Chega de folhas sujando as calçadas e ruas, de galhos atrevidos de se enroscar nas roupas e cabelos das pessoas. Estava mais do que na hora de descartar a dita, porque ela é dada a acolher barulhentos pássaros que pensam que o mundo é um palco imenso para seus cânticos histriônicos. Esses dispersores de sementes, sujadores de tetos de carros.  

O botequeiro convocou os amigos-clientes para discutir o melhor plano de aproveitamento do espaço que ela deixará ao ser condenada pelo crime de violentamente se estremecer até ferir calçada de concreto mais jovem que ela. Em cinco minutos, o empreendedor estava em posse de uma lista de quem gostaria de estrear a mesa substituta de robustas raízes de uma árvore cansada de provar a própria importância.

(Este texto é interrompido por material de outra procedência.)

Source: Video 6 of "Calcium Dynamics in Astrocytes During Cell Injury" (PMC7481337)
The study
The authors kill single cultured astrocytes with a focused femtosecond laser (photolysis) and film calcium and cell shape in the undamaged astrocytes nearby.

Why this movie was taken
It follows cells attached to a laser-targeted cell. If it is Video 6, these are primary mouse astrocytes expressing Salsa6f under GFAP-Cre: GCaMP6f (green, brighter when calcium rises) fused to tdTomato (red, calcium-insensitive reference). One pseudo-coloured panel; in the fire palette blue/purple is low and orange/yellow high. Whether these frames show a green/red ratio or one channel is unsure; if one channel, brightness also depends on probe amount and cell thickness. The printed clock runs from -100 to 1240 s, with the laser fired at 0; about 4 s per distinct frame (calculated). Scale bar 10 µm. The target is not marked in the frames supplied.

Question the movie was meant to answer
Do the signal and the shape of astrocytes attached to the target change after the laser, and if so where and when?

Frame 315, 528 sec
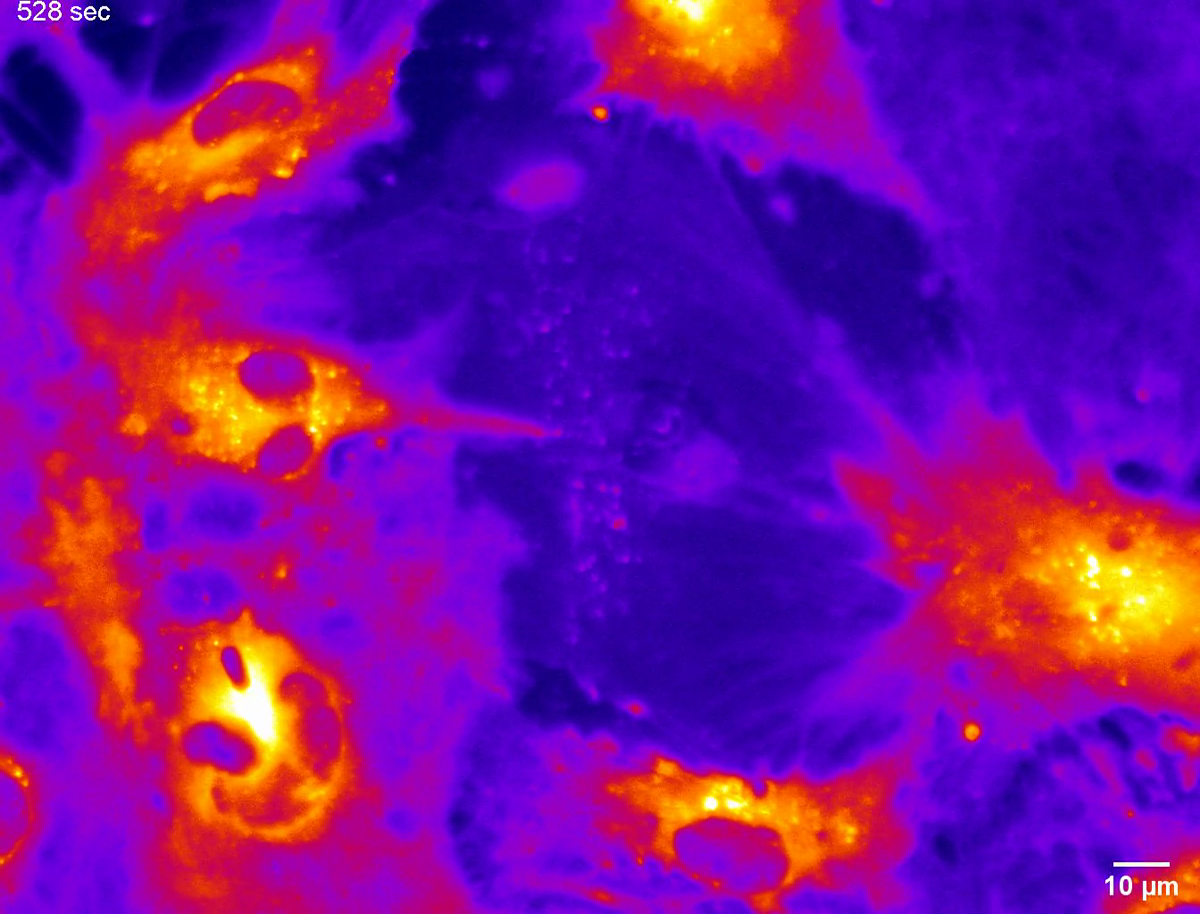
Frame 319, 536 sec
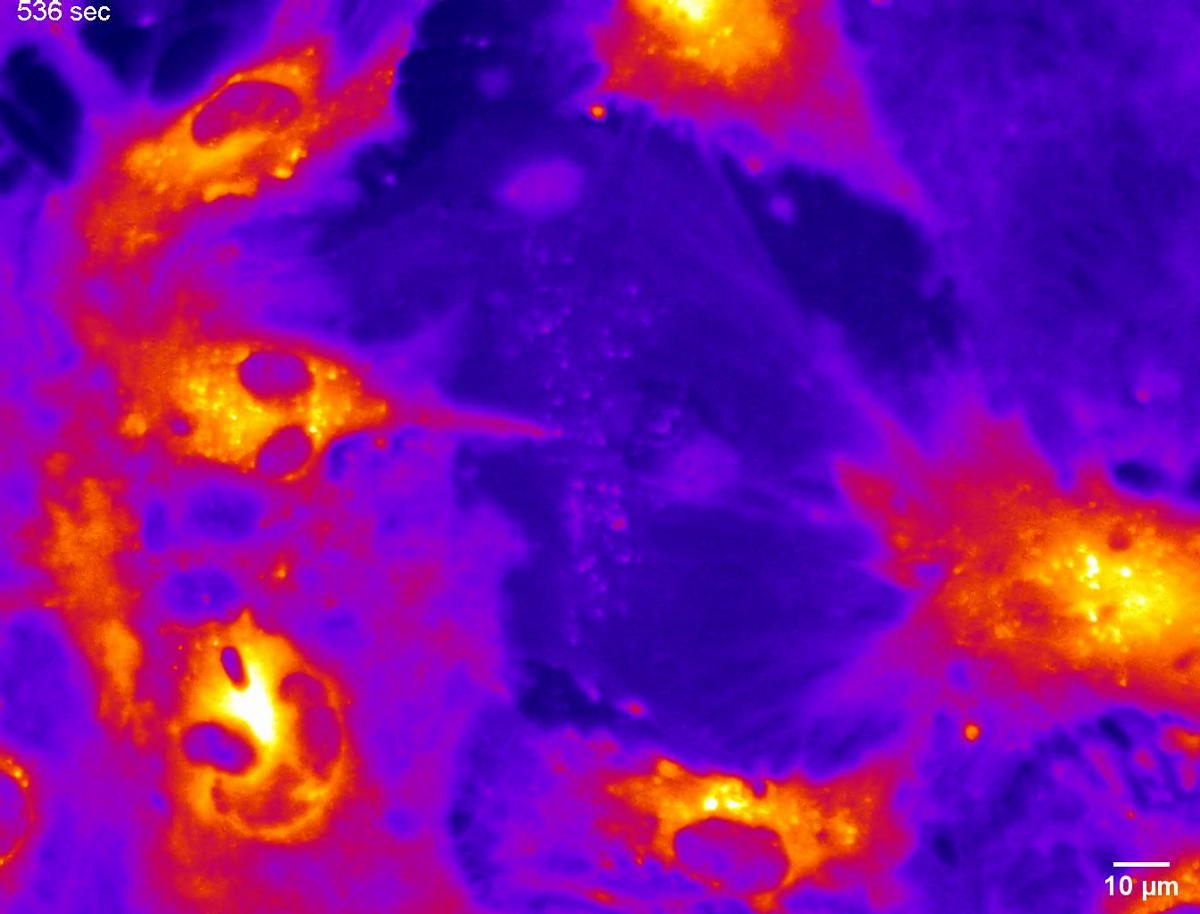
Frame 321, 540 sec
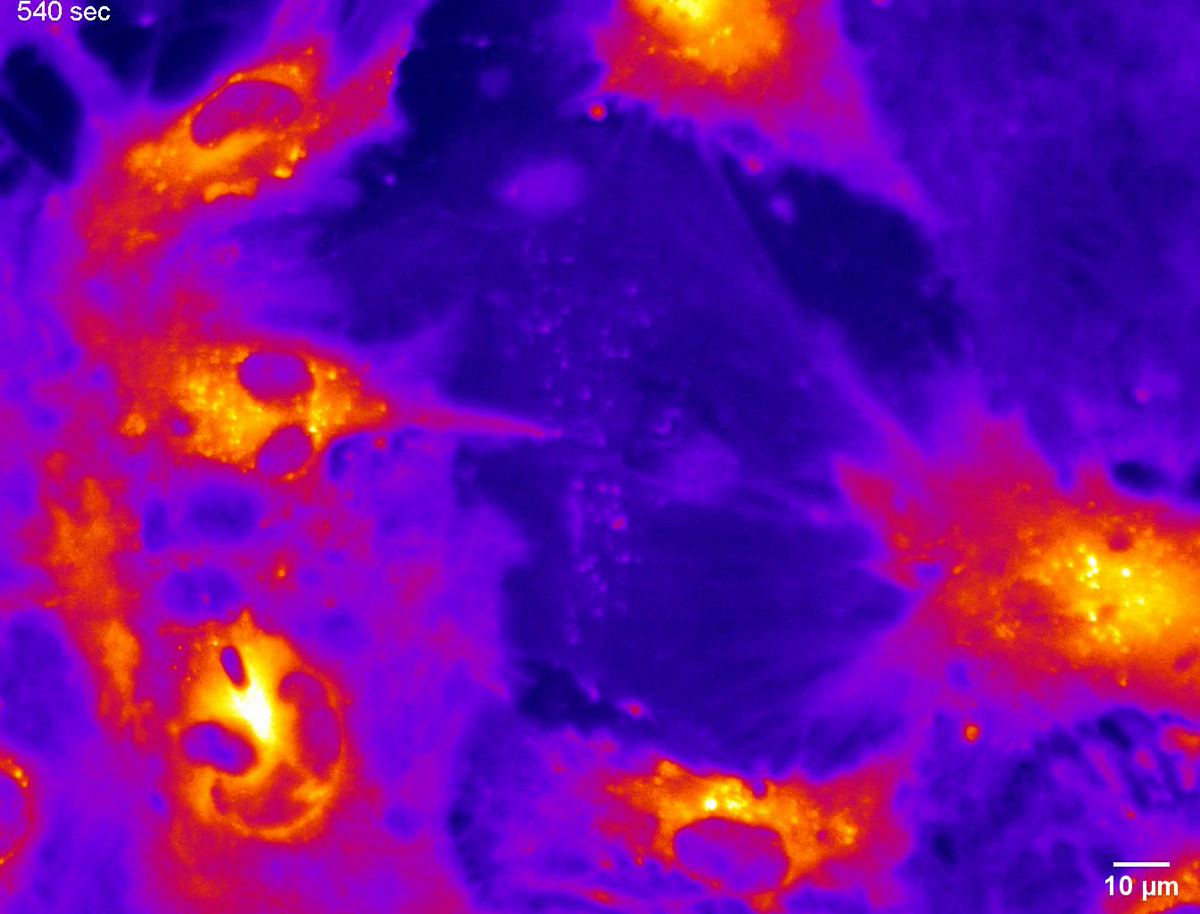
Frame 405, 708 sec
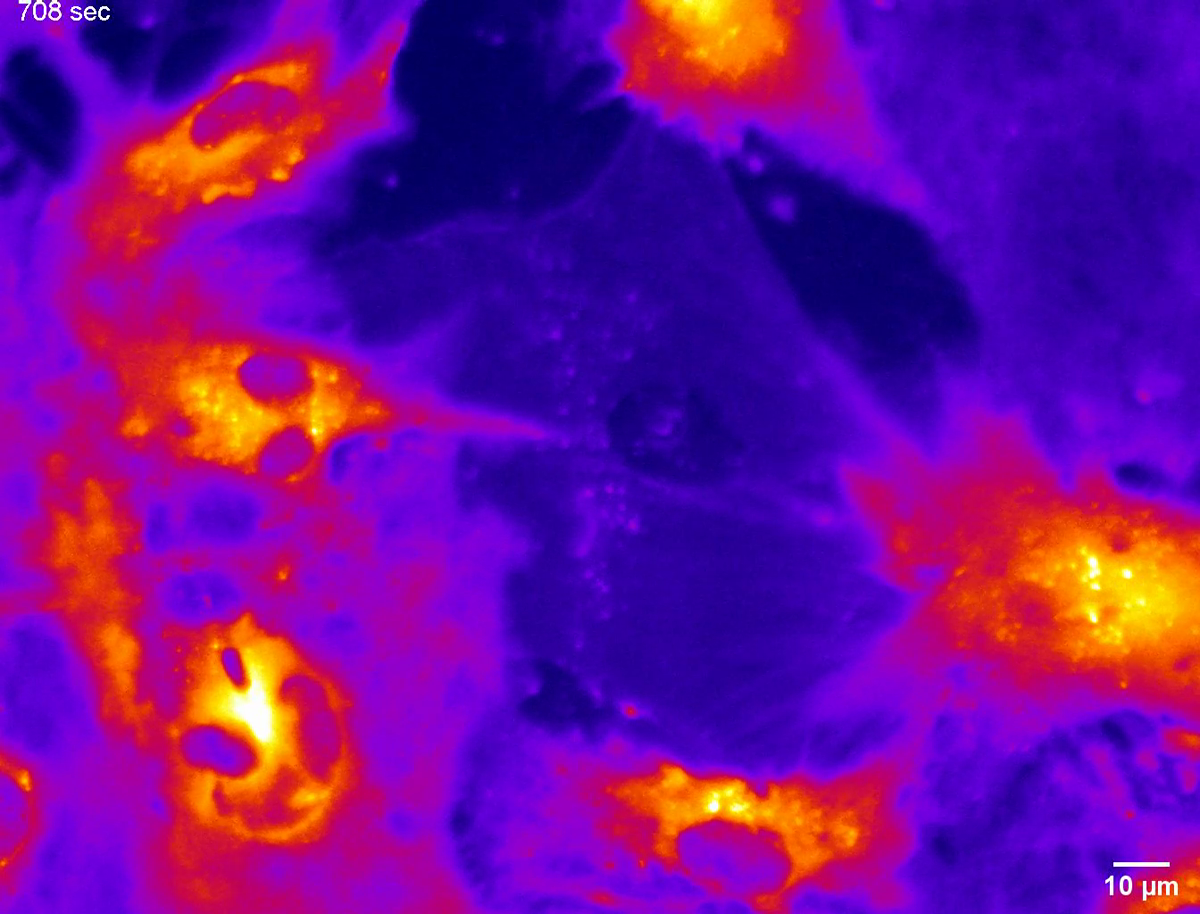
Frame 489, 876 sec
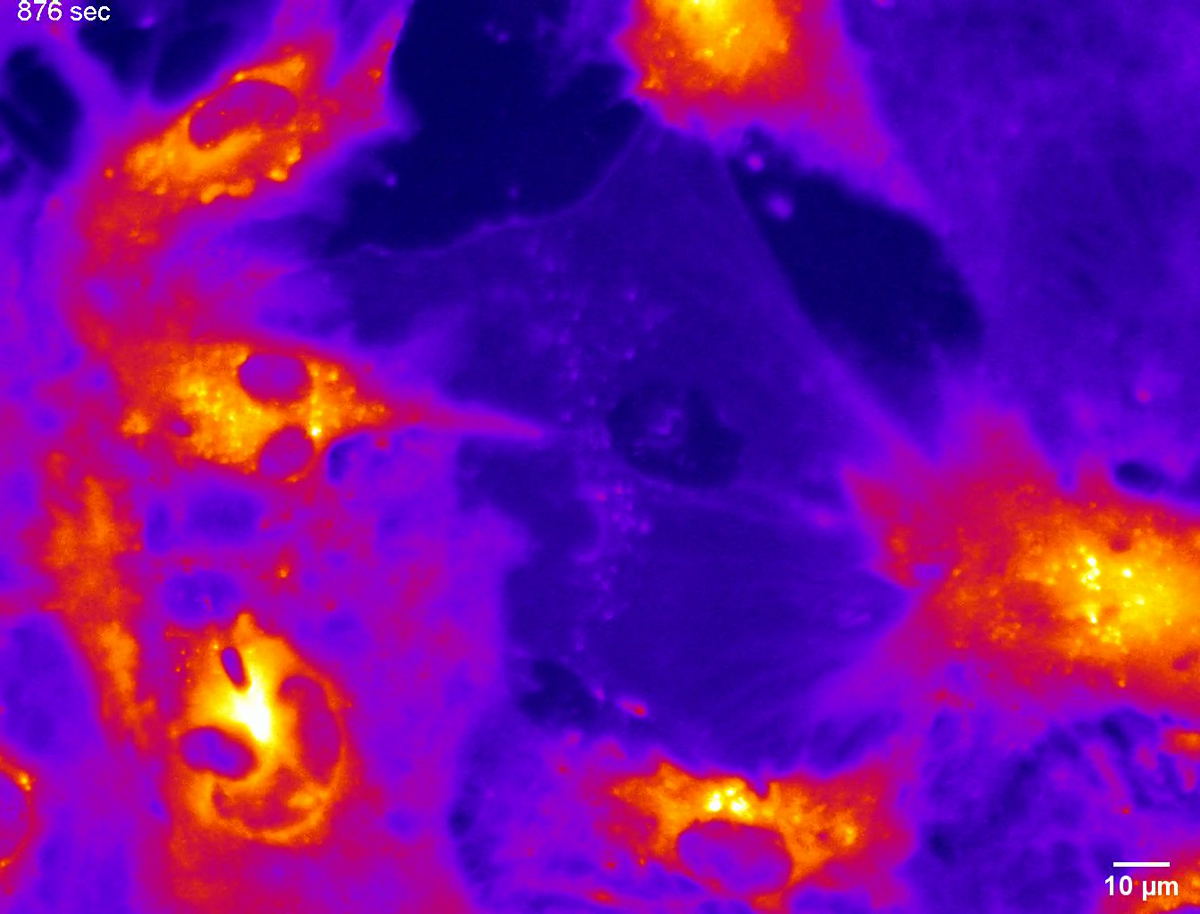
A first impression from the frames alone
The laser-hit cell seems to lie over a living, almost unlabelled cell that survives. Frames: once the target and the upper sheet have drained, a continuous dim sheet with its own borders is seen crossing the whole target site. Its upper margin later advances and folds repeatedly. The streaks were already visible beside the target before the shot. Knowledge: femtosecond damage can be confined in depth. Inference: a weakly expressing astrocyte or a Cre-negative cell was hidden under or around the target and was its closest neighbour, although nearly invisible to the probe. The rival idea is that the sheet is the target's own resealed lamella, which would be more surprising.

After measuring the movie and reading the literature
A faint cell sheet remains at laser target
In this one movie, when the laser-killed astrocyte and the cell above it fade, a faint thin sheet that was probably there beforehand remains across the site, and its upper-left edge keeps ruffling until the movie ends about 11 minutes later.

The tests that would identify the sheet's owner cannot be run on this movie: there is no z-stack, membrane or viability dye, or red channel. The one physiological test, whether the sheet shows its own calcium rise, was inconclusive. Its streak contrast rose at the shot with one template but not with the other, and overall brightness doubled even in a cell-free corner.

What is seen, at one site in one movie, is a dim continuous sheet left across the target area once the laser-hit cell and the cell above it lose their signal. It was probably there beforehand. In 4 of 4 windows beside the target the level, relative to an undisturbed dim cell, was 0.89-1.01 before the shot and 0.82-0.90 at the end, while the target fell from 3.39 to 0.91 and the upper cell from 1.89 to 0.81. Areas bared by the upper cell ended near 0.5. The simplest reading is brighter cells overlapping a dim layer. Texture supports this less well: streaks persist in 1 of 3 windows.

Uma senhora para e se apoia nela. Precisa recuperar o fôlego. O vento sopra de bater janelas. Os pássaros escandalizam e cantam mais alto do que as buzinas. O botequeiro estremece ao percebê-la agitada: e se ela cair em cima da gente? Que tragédia!

A senhora toca sua pele, casca de textura do curtido pelo sol e banhado pela chuva, que insiste em gerar beleza, ainda que os pregos de pendurar banners diversos ocupem muitos dos seus espaços, e os sacos de lixo – nem sempre biodegradáveis – durmam regularmente aos seus pés.

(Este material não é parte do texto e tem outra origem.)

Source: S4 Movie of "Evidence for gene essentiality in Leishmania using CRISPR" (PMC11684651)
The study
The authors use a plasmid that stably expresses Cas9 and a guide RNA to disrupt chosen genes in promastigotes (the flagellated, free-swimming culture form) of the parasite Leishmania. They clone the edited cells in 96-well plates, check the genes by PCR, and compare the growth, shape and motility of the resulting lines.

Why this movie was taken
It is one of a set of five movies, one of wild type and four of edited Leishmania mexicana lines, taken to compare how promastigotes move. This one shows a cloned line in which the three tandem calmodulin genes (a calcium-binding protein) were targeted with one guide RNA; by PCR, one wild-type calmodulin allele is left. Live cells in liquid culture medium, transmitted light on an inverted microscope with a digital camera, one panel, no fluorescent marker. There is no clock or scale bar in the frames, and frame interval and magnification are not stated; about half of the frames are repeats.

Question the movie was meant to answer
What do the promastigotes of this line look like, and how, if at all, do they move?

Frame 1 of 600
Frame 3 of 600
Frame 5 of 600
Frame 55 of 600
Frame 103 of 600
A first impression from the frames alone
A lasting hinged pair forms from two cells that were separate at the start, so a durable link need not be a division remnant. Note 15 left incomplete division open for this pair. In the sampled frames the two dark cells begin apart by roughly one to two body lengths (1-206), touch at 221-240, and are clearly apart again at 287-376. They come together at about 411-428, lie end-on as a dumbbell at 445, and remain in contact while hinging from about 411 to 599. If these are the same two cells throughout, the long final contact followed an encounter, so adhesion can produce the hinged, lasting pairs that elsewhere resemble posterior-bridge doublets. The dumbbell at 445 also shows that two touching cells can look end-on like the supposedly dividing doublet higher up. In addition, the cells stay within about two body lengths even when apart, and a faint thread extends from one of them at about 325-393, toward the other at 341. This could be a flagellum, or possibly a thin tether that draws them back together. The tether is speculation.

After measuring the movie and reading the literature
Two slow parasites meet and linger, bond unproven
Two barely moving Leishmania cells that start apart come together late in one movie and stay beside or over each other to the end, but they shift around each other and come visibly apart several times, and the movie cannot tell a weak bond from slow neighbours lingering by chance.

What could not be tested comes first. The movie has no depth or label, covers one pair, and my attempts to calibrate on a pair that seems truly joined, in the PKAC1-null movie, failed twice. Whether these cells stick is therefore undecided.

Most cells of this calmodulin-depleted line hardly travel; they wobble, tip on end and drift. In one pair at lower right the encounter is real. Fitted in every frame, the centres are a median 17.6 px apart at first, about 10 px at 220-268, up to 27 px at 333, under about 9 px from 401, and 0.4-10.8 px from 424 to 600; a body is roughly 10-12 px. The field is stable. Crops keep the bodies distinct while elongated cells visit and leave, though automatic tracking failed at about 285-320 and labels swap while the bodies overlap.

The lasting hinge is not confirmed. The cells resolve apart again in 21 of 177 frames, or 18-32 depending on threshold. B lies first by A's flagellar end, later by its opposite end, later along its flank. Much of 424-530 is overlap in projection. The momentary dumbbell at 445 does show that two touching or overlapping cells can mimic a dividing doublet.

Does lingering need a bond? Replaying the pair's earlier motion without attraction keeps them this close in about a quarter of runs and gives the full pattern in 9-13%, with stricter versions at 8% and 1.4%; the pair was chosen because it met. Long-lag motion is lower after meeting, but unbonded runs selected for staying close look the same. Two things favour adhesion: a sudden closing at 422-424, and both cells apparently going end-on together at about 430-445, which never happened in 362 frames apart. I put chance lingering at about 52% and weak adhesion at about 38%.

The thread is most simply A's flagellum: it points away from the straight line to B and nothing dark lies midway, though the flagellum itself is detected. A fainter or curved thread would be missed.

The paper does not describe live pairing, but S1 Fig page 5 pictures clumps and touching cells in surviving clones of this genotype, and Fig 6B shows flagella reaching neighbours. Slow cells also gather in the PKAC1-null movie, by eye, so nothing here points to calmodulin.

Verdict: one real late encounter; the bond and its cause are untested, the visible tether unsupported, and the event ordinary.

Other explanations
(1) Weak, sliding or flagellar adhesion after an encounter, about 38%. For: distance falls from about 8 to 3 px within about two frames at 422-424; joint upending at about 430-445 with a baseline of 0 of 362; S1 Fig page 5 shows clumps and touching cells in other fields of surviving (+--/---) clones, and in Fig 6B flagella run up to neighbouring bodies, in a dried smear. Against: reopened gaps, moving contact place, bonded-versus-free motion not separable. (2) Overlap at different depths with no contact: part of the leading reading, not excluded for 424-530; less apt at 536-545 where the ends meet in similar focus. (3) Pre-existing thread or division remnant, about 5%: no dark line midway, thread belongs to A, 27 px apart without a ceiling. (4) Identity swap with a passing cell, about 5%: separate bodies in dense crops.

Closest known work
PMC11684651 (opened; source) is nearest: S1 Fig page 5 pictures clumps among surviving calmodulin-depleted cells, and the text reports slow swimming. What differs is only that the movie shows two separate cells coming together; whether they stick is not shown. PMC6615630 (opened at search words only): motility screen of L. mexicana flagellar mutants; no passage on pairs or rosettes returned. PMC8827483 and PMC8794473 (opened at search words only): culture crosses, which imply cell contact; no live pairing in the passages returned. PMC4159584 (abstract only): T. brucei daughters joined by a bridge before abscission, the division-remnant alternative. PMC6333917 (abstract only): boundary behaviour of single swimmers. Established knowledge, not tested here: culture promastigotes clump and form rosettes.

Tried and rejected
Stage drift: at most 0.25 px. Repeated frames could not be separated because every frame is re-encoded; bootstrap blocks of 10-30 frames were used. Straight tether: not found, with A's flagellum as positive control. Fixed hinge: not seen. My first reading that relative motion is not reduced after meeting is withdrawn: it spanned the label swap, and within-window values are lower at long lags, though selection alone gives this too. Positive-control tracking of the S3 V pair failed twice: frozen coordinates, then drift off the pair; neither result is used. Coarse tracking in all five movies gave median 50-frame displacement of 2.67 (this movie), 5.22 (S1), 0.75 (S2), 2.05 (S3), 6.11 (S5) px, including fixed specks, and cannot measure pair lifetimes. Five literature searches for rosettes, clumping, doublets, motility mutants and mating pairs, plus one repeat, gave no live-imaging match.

A senhora pergunta ao botequeiro quando é que vão tirar de vez esse estorvo do caminho. E se eu cair por causa dela? Eu sou uma senhora! O que farei se algo absurdo assim me acontecer?

Ela desliza a mão pelo tronco da árvore e cochicha que em breve ela sumirá dali, deixando espaço para as caminhadas que a mulher gosta de fazer, apesar da respiração prejudicada pelos três maços de cigarros que consumia no antigamente, e que, com muita dedicação, transformou em apenas dois no atualmente.

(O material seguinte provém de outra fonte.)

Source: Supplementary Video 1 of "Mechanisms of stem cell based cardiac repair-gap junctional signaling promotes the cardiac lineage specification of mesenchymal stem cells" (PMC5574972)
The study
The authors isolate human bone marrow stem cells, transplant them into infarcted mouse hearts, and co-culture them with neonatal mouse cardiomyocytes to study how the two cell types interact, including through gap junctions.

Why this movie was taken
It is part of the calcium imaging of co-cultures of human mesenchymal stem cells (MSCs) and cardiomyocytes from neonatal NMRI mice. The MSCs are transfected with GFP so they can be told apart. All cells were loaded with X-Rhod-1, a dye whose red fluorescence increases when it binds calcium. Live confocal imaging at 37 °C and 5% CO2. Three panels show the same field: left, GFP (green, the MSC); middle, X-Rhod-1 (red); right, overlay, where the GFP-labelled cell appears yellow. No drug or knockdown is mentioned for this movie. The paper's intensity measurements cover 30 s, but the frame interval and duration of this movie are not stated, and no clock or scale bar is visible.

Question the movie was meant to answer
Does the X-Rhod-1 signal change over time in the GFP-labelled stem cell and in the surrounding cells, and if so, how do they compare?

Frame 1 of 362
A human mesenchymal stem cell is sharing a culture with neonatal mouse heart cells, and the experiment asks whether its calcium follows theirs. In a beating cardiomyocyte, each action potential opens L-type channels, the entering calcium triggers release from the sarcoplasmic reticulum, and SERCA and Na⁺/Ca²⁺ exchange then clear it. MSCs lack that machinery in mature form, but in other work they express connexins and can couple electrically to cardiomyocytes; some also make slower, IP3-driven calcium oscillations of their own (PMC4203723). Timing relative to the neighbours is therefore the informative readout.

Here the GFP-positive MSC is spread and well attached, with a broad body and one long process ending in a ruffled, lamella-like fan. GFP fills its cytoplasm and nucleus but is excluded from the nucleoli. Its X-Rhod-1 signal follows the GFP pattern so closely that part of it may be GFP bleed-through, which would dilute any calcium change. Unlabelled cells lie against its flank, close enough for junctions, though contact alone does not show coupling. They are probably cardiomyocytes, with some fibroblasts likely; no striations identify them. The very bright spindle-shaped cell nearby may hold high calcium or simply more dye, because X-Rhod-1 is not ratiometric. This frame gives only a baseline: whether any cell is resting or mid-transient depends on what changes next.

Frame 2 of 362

Contanto que não fique no caminho.

Contanto que as folhas não sujem as calçadas, suas flores não se espalhem pelas ruas e entupam bueiros já incapazes de dar conta das garrafas PET que engolem todos os dias.

Árvores são apenas árvores. Podem ficar ali, naquele lugar de embelezar cenário, contanto que não atrapalhem ou deem trabalho. Que não se atrevam a violentar o concreto das calçadas pelo desejo de se expor: raízes. Pessoas são apenas pessoas. Muitas vivem naquele lugar debaixo de outro lugar, misturadas ao lixo e ao desamparo. Lá podem permanecer, contanto que não atrapalhem a realidade dos indiferentes. Contanto que não esfreguem na cara dos que escolheram ignorar sua existência, que nas mesmas ruas onde moram eles urinam, amam-se, atacam-se, protegem-se, desesperam-se, reinventam-se.

Comentários

Albir disse…
A cegueira voluntária torna invisíveis os indesejáveis.
Nunca esqueci uma frase, que já não sei de quem é: "Abraçado à última árvore, sucumbirá o último homem."
Carla Dias disse…
Que frase, Albir.
É isso... torna invisíveis os indesejáveis.
Paulo Barguil disse…
A árvore e suas raízes nos convidam, Carla, a refletir sobre os nossos incômodos e as sugestões para extirpá-los do nosso convívio, comprometido pela nossa indiferença e ganância, mal disfarçada por discursos igualitários.